"""

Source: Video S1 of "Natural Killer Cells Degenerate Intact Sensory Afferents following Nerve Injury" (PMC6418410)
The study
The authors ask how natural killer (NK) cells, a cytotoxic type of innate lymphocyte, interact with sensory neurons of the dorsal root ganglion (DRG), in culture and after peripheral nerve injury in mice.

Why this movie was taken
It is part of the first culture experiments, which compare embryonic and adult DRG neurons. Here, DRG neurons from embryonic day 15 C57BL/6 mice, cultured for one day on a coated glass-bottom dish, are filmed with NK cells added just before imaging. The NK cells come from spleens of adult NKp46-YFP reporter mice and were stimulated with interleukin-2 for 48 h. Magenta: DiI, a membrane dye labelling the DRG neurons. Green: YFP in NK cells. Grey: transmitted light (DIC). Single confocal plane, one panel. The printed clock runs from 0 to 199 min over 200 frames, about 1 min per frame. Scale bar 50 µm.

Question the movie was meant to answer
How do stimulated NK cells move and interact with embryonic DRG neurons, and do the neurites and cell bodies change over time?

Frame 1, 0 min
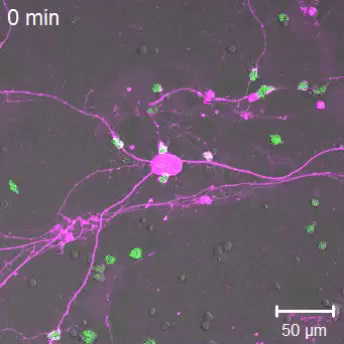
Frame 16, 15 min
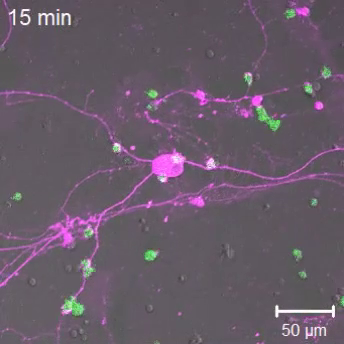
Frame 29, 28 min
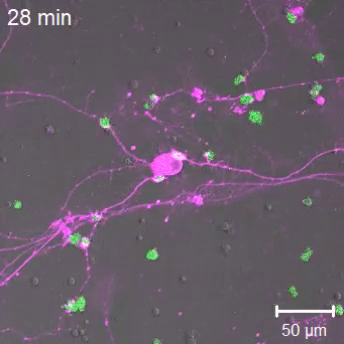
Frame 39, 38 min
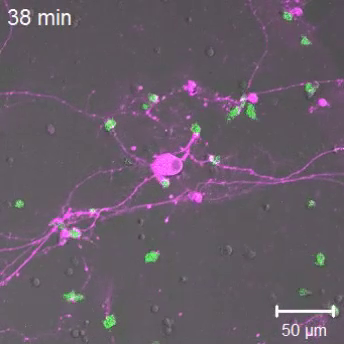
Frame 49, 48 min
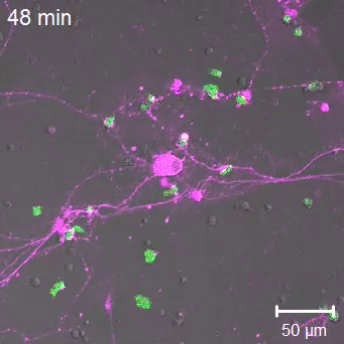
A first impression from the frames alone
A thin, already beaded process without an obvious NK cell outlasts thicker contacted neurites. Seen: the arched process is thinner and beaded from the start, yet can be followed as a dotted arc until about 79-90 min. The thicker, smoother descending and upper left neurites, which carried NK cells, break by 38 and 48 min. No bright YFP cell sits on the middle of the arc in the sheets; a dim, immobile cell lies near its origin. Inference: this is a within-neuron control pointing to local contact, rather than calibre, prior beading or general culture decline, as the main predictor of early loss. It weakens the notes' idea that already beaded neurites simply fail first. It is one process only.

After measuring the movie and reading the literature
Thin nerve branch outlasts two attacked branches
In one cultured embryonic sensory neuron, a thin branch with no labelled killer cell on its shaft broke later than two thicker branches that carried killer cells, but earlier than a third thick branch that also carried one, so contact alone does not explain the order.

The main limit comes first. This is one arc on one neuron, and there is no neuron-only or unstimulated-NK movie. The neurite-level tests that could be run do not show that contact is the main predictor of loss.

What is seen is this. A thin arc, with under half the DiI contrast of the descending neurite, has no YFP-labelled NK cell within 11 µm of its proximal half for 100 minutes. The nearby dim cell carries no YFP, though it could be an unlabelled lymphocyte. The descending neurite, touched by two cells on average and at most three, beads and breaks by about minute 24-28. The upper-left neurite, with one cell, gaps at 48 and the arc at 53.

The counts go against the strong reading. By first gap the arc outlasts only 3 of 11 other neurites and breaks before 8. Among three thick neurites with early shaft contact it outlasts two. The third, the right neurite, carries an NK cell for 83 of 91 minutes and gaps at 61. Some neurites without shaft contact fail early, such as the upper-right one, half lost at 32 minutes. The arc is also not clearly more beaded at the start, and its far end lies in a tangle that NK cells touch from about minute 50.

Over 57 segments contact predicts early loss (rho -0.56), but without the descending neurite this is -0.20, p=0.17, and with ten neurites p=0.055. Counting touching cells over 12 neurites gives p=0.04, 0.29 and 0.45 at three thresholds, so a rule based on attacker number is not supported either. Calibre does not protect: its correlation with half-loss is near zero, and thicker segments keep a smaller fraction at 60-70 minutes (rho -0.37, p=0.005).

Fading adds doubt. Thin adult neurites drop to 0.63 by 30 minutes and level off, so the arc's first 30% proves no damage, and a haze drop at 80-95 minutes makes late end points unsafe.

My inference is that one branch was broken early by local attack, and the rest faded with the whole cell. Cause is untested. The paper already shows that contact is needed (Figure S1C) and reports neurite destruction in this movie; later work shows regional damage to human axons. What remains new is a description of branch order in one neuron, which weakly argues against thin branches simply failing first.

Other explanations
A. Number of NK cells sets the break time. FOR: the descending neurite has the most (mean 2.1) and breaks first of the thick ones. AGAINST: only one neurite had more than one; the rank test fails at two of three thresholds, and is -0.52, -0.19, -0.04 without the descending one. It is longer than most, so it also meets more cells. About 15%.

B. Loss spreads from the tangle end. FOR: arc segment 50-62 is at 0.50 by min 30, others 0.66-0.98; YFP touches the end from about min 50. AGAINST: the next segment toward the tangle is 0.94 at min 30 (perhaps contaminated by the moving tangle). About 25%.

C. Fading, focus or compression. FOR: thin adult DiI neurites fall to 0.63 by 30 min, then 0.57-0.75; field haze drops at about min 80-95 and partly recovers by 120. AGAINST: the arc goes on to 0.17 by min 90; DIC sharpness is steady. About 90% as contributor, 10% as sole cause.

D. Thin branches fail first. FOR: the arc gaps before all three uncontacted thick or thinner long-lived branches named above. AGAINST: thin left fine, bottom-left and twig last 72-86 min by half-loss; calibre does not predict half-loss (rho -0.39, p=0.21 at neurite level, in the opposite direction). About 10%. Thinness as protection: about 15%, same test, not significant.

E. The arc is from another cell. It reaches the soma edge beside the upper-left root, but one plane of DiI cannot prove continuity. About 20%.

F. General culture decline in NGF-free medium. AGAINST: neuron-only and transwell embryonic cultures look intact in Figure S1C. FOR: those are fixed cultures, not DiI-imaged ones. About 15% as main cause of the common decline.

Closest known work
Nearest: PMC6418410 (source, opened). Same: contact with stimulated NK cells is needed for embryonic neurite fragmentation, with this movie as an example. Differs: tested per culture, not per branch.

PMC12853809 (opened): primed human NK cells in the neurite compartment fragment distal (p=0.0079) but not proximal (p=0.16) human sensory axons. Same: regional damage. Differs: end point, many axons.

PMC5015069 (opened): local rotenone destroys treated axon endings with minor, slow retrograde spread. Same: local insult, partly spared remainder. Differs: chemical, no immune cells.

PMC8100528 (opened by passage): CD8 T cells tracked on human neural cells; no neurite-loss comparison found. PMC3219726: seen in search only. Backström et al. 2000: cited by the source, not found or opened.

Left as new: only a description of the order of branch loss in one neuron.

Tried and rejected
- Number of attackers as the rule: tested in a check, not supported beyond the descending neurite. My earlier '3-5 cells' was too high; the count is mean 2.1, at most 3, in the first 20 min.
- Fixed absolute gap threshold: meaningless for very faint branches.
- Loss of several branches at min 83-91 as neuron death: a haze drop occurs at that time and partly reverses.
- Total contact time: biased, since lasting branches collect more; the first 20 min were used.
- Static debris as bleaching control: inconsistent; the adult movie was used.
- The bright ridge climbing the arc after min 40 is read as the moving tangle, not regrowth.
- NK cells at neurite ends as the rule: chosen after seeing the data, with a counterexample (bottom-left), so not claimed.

"""
"""

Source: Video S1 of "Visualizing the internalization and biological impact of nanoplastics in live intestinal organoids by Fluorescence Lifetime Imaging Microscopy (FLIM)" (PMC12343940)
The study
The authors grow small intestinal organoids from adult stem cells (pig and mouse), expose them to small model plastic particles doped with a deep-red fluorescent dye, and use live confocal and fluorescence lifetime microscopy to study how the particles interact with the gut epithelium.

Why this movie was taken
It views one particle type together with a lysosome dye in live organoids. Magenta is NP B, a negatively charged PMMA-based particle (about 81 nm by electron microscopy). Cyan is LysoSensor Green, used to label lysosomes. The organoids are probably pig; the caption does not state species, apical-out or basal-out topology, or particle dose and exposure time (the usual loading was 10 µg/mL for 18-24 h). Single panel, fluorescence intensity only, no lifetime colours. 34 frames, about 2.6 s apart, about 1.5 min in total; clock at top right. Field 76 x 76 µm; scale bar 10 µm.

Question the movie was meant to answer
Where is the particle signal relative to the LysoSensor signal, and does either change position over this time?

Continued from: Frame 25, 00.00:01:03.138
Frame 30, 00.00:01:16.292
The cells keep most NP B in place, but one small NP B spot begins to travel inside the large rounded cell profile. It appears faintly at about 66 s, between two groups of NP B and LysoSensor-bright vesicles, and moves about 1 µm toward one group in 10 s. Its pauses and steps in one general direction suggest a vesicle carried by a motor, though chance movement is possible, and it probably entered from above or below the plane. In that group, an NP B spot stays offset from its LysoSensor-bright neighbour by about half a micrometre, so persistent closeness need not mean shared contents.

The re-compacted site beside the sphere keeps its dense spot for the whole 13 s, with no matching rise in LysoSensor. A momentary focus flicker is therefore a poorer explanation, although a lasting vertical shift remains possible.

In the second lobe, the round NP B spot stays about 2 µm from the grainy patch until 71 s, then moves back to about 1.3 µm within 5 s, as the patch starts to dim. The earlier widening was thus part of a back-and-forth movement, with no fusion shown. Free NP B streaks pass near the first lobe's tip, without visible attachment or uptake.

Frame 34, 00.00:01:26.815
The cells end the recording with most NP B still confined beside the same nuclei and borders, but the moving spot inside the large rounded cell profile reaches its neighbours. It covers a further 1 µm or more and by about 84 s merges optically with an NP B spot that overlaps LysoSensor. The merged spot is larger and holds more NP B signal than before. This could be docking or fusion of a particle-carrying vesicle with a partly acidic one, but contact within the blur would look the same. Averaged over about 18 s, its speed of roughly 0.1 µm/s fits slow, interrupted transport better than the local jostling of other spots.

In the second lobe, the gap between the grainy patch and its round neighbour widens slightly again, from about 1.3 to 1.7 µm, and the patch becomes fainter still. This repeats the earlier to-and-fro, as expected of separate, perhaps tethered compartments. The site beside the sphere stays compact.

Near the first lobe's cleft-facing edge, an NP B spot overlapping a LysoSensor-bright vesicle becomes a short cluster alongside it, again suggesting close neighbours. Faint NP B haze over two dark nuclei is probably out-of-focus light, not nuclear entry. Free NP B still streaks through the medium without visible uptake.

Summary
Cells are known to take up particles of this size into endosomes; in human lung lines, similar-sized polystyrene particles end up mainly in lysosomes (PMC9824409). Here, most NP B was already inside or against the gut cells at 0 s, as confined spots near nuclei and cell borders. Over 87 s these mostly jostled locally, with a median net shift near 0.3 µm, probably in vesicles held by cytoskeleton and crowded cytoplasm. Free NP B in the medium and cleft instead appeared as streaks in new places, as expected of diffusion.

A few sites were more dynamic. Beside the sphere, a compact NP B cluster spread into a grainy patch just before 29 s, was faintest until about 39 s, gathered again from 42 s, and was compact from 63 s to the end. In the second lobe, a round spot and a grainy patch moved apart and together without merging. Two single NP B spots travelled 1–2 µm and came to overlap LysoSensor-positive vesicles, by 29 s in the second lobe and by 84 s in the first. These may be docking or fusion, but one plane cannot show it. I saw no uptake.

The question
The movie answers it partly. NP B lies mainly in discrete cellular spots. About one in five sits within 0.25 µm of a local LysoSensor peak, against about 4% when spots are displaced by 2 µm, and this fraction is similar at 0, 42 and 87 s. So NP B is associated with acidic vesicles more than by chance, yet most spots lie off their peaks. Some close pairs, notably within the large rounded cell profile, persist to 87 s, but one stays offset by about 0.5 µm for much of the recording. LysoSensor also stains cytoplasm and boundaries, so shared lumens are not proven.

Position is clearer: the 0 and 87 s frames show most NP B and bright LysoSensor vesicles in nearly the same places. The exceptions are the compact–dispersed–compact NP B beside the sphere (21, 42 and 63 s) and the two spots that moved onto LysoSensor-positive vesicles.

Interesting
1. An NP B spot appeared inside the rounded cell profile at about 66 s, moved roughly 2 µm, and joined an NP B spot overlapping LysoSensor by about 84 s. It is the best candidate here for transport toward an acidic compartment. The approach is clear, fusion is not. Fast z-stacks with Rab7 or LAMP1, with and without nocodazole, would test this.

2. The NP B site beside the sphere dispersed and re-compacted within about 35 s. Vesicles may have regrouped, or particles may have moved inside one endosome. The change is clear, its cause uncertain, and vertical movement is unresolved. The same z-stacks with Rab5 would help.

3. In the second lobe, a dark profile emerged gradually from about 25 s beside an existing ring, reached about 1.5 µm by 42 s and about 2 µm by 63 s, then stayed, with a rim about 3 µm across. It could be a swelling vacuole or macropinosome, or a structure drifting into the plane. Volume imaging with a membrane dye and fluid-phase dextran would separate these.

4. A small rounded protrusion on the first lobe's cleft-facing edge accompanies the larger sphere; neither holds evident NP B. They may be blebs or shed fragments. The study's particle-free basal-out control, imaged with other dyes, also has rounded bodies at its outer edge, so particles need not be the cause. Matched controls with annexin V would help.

"""

#### [Aim of the task]
Using only the listing above, restate exactly the lines from the line containing "The authors grow" through the line containing "Continued from: Frame 25, 00.00:01:03.138", both included.

#### [Output of the exercise]
The authors grow small intestinal organoids from adult stem cells (pig and mouse), expose them to small model plastic particles doped with a deep-red fluorescent dye, and use live confocal and fluorescence lifetime microscopy to study how the particles interact with the gut epithelium.

Why this movie was taken
It views one particle type together with a lysosome dye in live organoids. Magenta is NP B, a negatively charged PMMA-based particle (about 81 nm by electron microscopy). Cyan is LysoSensor Green, used to label lysosomes. The organoids are probably pig; the caption does not state species, apical-out or basal-out topology, or particle dose and exposure time (the usual loading was 10 µg/mL for 18-24 h). Single panel, fluorescence intensity only, no lifetime colours. 34 frames, about 2.6 s apart, about 1.5 min in total; clock at top right. Field 76 x 76 µm; scale bar 10 µm.

Question the movie was meant to answer
Where is the particle signal relative to the LysoSensor signal, and does either change position over this time?

Continued from: Frame 25, 00.00:01:03.138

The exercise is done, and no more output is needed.